### Assigned task
So long as no pictures are carried over, output the records below exactly.

-------- Material for this exercise --------

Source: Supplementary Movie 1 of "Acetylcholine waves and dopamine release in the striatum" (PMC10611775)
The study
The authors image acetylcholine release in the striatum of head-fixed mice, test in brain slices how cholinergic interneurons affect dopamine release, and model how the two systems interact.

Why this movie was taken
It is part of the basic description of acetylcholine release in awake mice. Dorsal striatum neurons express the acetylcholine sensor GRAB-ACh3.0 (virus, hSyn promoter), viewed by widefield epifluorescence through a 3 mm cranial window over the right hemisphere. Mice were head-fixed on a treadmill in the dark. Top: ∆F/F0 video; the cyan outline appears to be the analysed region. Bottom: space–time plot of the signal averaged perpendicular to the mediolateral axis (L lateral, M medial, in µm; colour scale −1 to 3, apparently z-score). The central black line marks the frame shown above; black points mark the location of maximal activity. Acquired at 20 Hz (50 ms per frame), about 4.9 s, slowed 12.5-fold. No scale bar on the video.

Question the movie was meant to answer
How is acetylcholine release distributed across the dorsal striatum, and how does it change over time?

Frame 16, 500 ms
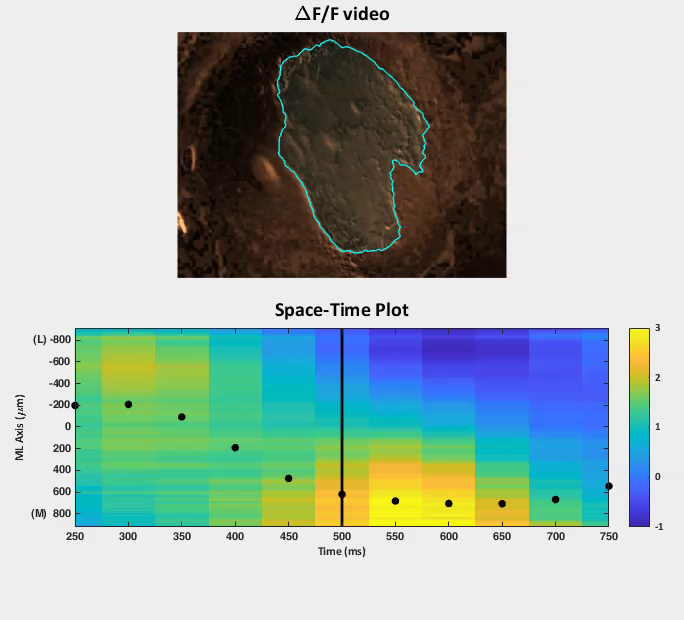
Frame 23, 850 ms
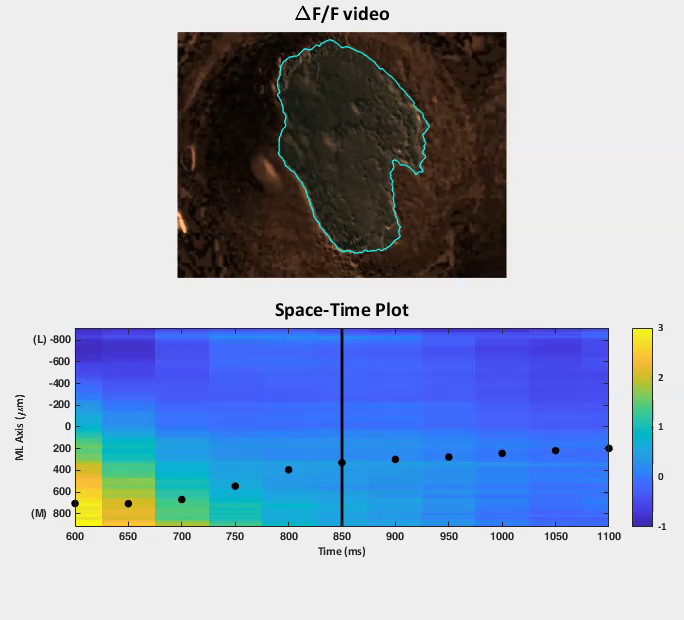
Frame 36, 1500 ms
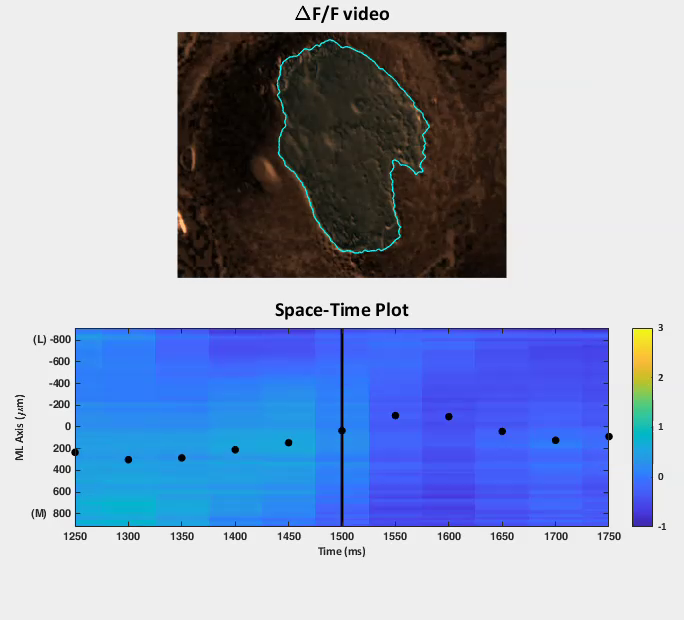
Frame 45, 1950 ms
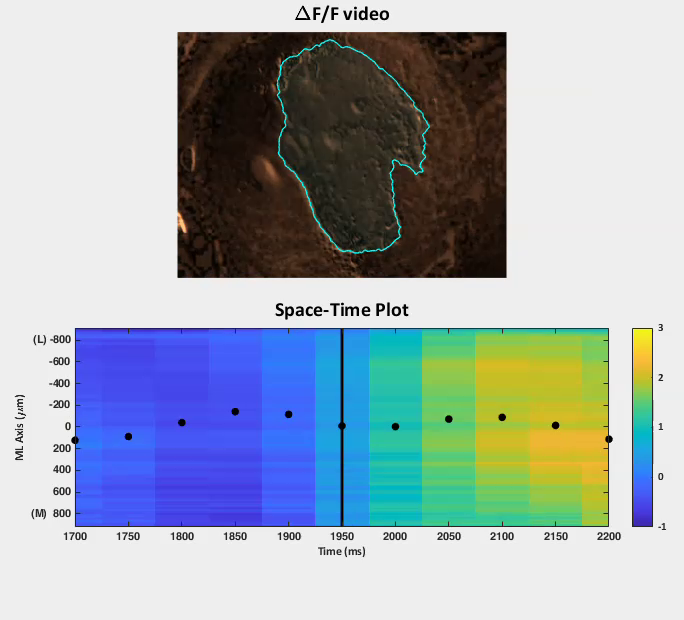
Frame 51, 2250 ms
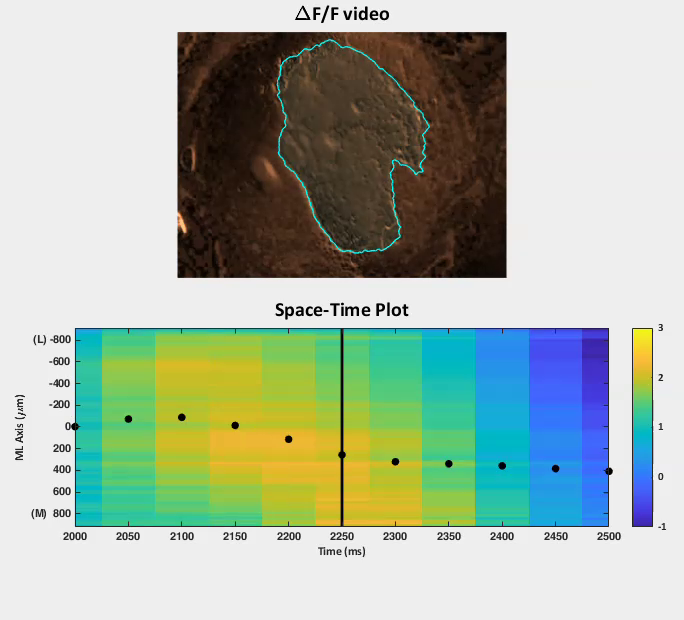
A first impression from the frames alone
Lateral acetylcholine repeatedly dips while medial tissue is releasing. Lateral tissue falls below zero while medial tissue is high on four occasions: about -0.8 at 600 ms with medial near 3; about -0.5 at 2900-2950 ms during the medial ramp; about -0.45 at 3700 ms near the medial rebound; and about -0.75 at 4300 ms at the end of the medial plateau. Two of these dips (2900-2950 and 4300 ms) do not directly follow a strong lateral burst, so burst after-hyperpolarisation explains them poorly. The mirror case, deep medial lows during lateral release, is not evident. Inference: medial activity, or whatever drives it, may actively suppress lateral interneurons through inhibitory circuits or dopamine spread. Alternatives are a shifted input map, low phases of independent fluctuation, or baseline processing.

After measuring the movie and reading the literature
Lateral acetylcholine lows have no special medial link
The outer striatum's acetylcholine signal does go low on four occasions while the inner edge is brighter, but two of these look like a wave leaving the outer side first, two are ordinary quiet levels beside a local inner rise, and equally deep lows occur without inner activity.

What decides cause cannot be tested here: nothing was stimulated or blocked, and dopamine was not recorded. What can be tested is whether lateral acetylcholine lows are tied to medial release.

The reader's four values are right: lateral -0.83, -0.54, -0.39 and -0.74 with medial 2.76, 0.48, 1.06 and 1.40, at 600, 2950, 3700 and 4300 ms. The video panel agrees well for 600 and 4300 ms and weakly for 2950 ms.

The tie to medial release does not hold. Of nine lateral minima, five came with medial below its mean, including the two deepest. Shallow lows are rarer when medial is high (23% against 59% of frames); deep ones are equally frequent (9% against 11%). The mirror case occurs at 4650-4700 ms and in the second movie, and rank thresholds show no asymmetry (8 against 11). Zero is only the recording mean.

The four dips seem to be of two kinds. At 600 and 4300 ms a burst had passed from lateral to medial, and lateral tissue fell 245 and 304 ms before medial. Medial peaked and fell after lateral in four of five bursts. At 2950 and 3700 ms lateral tissue sat at its usual quiet level beside a separate medial rise; the burst before 3700 ms was the one in which medial led. So a wave explains two of four, and differing regional input is needed for the rest.

Some results go against this reading. Medial rise was later in only three of five bursts. A fixed delay fits only if chosen freely. In the second movie the ends are negatively correlated (-0.64), the lead is not significant (p=0.27), and one threshold pair gives more coincidences than chance. Lagged prediction changed direction with the number of lags, once favouring medial-to-lateral (p=0.04), so I draw nothing from it. Suppression is therefore unsupported rather than excluded; inhibition between cholinergic interneurons spans about half a millimetre in slices, an underestimate by its authors' account. Light outside the outline also follows the signal.

The paper plots the same phase, lateral dark with medial bright, as a wave in Fig. 1c,d,h, without discussing the lows. What is left is slight: lows deeper than the quiet level followed three of five lateral bursts, recalling the burst-pause of dorsolateral cholinergic cells in rats, but the medial edge did the same once.

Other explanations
1. Medial activity suppresses lateral interneurons (about 8%). For: the movie 2 antiphase, and one lagged-prediction setting. The lagged-prediction test is unstable and I no longer use it: in movie 1 medial-to-lateral p is 0.92, 0.07, 0.31 and 0.04 at 2, 3, 4 and 6 lags, lateral-to-medial 0.00, 0.00, 0.02 and 0.07; movie 2 is null at all. Against: the two deepest lateral lows had medial at or below baseline. Slice inhibition between cholinergic interneurons reached 521 um (PMC7547109), about a third of the separation here; that range is described there as an underestimate.

2. Different inputs or independent regional fluctuation, without a wave (about 20%). For: the 2950 ms ramp, the 3650 ms medial rebound, and variable lags. Against: a lag of 100-150 ms that survives leaving out any burst.

3. Artefact: blood volume, defocus, scattered light (about 7%). For: light outside the outline follows the signal (r=0.93 right, 0.75 left) and I found no sensor control in the passages searched. Against: a global artefact does not create the lateral lead; z-scoring as described removes no common mode and does not force antiphase.

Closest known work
Nearest: PMC10611775 (source; opened). Same experiment, and the same lateral-off, medial-on phase plotted as a wave. Left over: signed depth of the lows and their timing relative to medial release, which gave no special link.

PMC11474027 (opened at passages): burst-pause-rebound in rat dorsolateral cholinergic cells, mainly a pause in dorsomedial ones. Same: lateral burst then low. Differs: cue-evoked spikes, no simultaneous map.

PMC12871720 (preprint; opened at passages): ACh dips in anterior dorsolateral striatum follow dopamine peaks; dopamine stimulation suppresses ACh there. Offers a local route to lateral dips. Differs: no lateral-medial ACh test in the passages read.

PMC12137636 (opened at passages): regional ACh peaks and dips with opposing changes in learning; has null-sensor control. Differs: cues and rewards.

PMC7547109 (opened at passages): polysynaptic inhibition between cholinergic interneurons in slices, up to 521 um.

PMC12711930 (opened at passages): micro-scale heterogeneous ACh without clear propagation.

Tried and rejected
Lagged prediction (Granger-style): claimed in my first draft as supporting lateral-to-medial order; withdrawn because the answer changes with the number of lags. Fig. 1c as the same event: withdrawn after enlarging it. A single wave explaining all four dips: withdrawn, since the 3400 ms burst leads medially and the 2950 ms rise is medial only. Common-mode subtraction: r=-0.86 between ends, rejected because subtraction favours it. Zero-based thresholds (14 to 0): rejected because L and M have different means (0.23, 0.67). Movie 2 read with movie 1 coordinates: residual 110, redone at 3.8. Movie 2 rank asymmetry (11 against 18, p=0.008, opposite direction): not used, 24% of lateral values sit at the floor. The lateral past/fixed-delay model at 100-300 ms gave 2 to 16 coincidences, so it fits only if the delay is chosen freely.

--------

### Solution
Source: Supplementary Movie 1 of "Acetylcholine waves and dopamine release in the striatum" (PMC10611775)
The study
The authors image acetylcholine release in the striatum of head-fixed mice, test in brain slices how cholinergic interneurons affect dopamine release, and model how the two systems interact.

Why this movie was taken
It is part of the basic description of acetylcholine release in awake mice. Dorsal striatum neurons express the acetylcholine sensor GRAB-ACh3.0 (virus, hSyn promoter), viewed by widefield epifluorescence through a 3 mm cranial window over the right hemisphere. Mice were head-fixed on a treadmill in the dark. Top: ∆F/F0 video; the cyan outline appears to be the analysed region. Bottom: space–time plot of the signal averaged perpendicular to the mediolateral axis (L lateral, M medial, in µm; colour scale −1 to 3, apparently z-score). The central black line marks the frame shown above; black points mark the location of maximal activity. Acquired at 20 Hz (50 ms per frame), about 4.9 s, slowed 12.5-fold. No scale bar on the video.

Question the movie was meant to answer
How is acetylcholine release distributed across the dorsal striatum, and how does it change over time?

Frame 16, 500 ms
Frame 23, 850 ms
Frame 36, 1500 ms
Frame 45, 1950 ms
Frame 51, 2250 ms
A first impression from the frames alone
Lateral acetylcholine repeatedly dips while medial tissue is releasing. Lateral tissue falls below zero while medial tissue is high on four occasions: about -0.8 at 600 ms with medial near 3; about -0.5 at 2900-2950 ms during the medial ramp; about -0.45 at 3700 ms near the medial rebound; and about -0.75 at 4300 ms at the end of the medial plateau. Two of these dips (2900-2950 and 4300 ms) do not directly follow a strong lateral burst, so burst after-hyperpolarisation explains them poorly. The mirror case, deep medial lows during lateral release, is not evident. Inference: medial activity, or whatever drives it, may actively suppress lateral interneurons through inhibitory circuits or dopamine spread. Alternatives are a shifted input map, low phases of independent fluctuation, or baseline processing.

After measuring the movie and reading the literature
Lateral acetylcholine lows have no special medial link
The outer striatum's acetylcholine signal does go low on four occasions while the inner edge is brighter, but two of these look like a wave leaving the outer side first, two are ordinary quiet levels beside a local inner rise, and equally deep lows occur without inner activity.

What decides cause cannot be tested here: nothing was stimulated or blocked, and dopamine was not recorded. What can be tested is whether lateral acetylcholine lows are tied to medial release.

The reader's four values are right: lateral -0.83, -0.54, -0.39 and -0.74 with medial 2.76, 0.48, 1.06 and 1.40, at 600, 2950, 3700 and 4300 ms. The video panel agrees well for 600 and 4300 ms and weakly for 2950 ms.

The tie to medial release does not hold. Of nine lateral minima, five came with medial below its mean, including the two deepest. Shallow lows are rarer when medial is high (23% against 59% of frames); deep ones are equally frequent (9% against 11%). The mirror case occurs at 4650-4700 ms and in the second movie, and rank thresholds show no asymmetry (8 against 11). Zero is only the recording mean.

The four dips seem to be of two kinds. At 600 and 4300 ms a burst had passed from lateral to medial, and lateral tissue fell 245 and 304 ms before medial. Medial peaked and fell after lateral in four of five bursts. At 2950 and 3700 ms lateral tissue sat at its usual quiet level beside a separate medial rise; the burst before 3700 ms was the one in which medial led. So a wave explains two of four, and differing regional input is needed for the rest.

Some results go against this reading. Medial rise was later in only three of five bursts. A fixed delay fits only if chosen freely. In the second movie the ends are negatively correlated (-0.64), the lead is not significant (p=0.27), and one threshold pair gives more coincidences than chance. Lagged prediction changed direction with the number of lags, once favouring medial-to-lateral (p=0.04), so I draw nothing from it. Suppression is therefore unsupported rather than excluded; inhibition between cholinergic interneurons spans about half a millimetre in slices, an underestimate by its authors' account. Light outside the outline also follows the signal.

The paper plots the same phase, lateral dark with medial bright, as a wave in Fig. 1c,d,h, without discussing the lows. What is left is slight: lows deeper than the quiet level followed three of five lateral bursts, recalling the burst-pause of dorsolateral cholinergic cells in rats, but the medial edge did the same once.

Other explanations
1. Medial activity suppresses lateral interneurons (about 8%). For: the movie 2 antiphase, and one lagged-prediction setting. The lagged-prediction test is unstable and I no longer use it: in movie 1 medial-to-lateral p is 0.92, 0.07, 0.31 and 0.04 at 2, 3, 4 and 6 lags, lateral-to-medial 0.00, 0.00, 0.02 and 0.07; movie 2 is null at all. Against: the two deepest lateral lows had medial at or below baseline. Slice inhibition between cholinergic interneurons reached 521 um (PMC7547109), about a third of the separation here; that range is described there as an underestimate.

2. Different inputs or independent regional fluctuation, without a wave (about 20%). For: the 2950 ms ramp, the 3650 ms medial rebound, and variable lags. Against: a lag of 100-150 ms that survives leaving out any burst.

3. Artefact: blood volume, defocus, scattered light (about 7%). For: light outside the outline follows the signal (r=0.93 right, 0.75 left) and I found no sensor control in the passages searched. Against: a global artefact does not create the lateral lead; z-scoring as described removes no common mode and does not force antiphase.

Closest known work
Nearest: PMC10611775 (source; opened). Same experiment, and the same lateral-off, medial-on phase plotted as a wave. Left over: signed depth of the lows and their timing relative to medial release, which gave no special link.

PMC11474027 (opened at passages): burst-pause-rebound in rat dorsolateral cholinergic cells, mainly a pause in dorsomedial ones. Same: lateral burst then low. Differs: cue-evoked spikes, no simultaneous map.

PMC12871720 (preprint; opened at passages): ACh dips in anterior dorsolateral striatum follow dopamine peaks; dopamine stimulation suppresses ACh there. Offers a local route to lateral dips. Differs: no lateral-medial ACh test in the passages read.

PMC12137636 (opened at passages): regional ACh peaks and dips with opposing changes in learning; has null-sensor control. Differs: cues and rewards.

PMC7547109 (opened at passages): polysynaptic inhibition between cholinergic interneurons in slices, up to 521 um.

PMC12711930 (opened at passages): micro-scale heterogeneous ACh without clear propagation.

Tried and rejected
Lagged prediction (Granger-style): claimed in my first draft as supporting lateral-to-medial order; withdrawn because the answer changes with the number of lags. Fig. 1c as the same event: withdrawn after enlarging it. A single wave explaining all four dips: withdrawn, since the 3400 ms burst leads medially and the 2950 ms rise is medial only. Common-mode subtraction: r=-0.86 between ends, rejected because subtraction favours it. Zero-based thresholds (14 to 0): rejected because L and M have different means (0.23, 0.67). Movie 2 read with movie 1 coordinates: residual 110, redone at 3.8. Movie 2 rank asymmetry (11 against 18, p=0.008, opposite direction): not used, 24% of lateral values sit at the floor. The lateral past/fixed-delay model at 100-300 ms gave 2 to 16 coincidences, so it fits only if the delay is chosen freely.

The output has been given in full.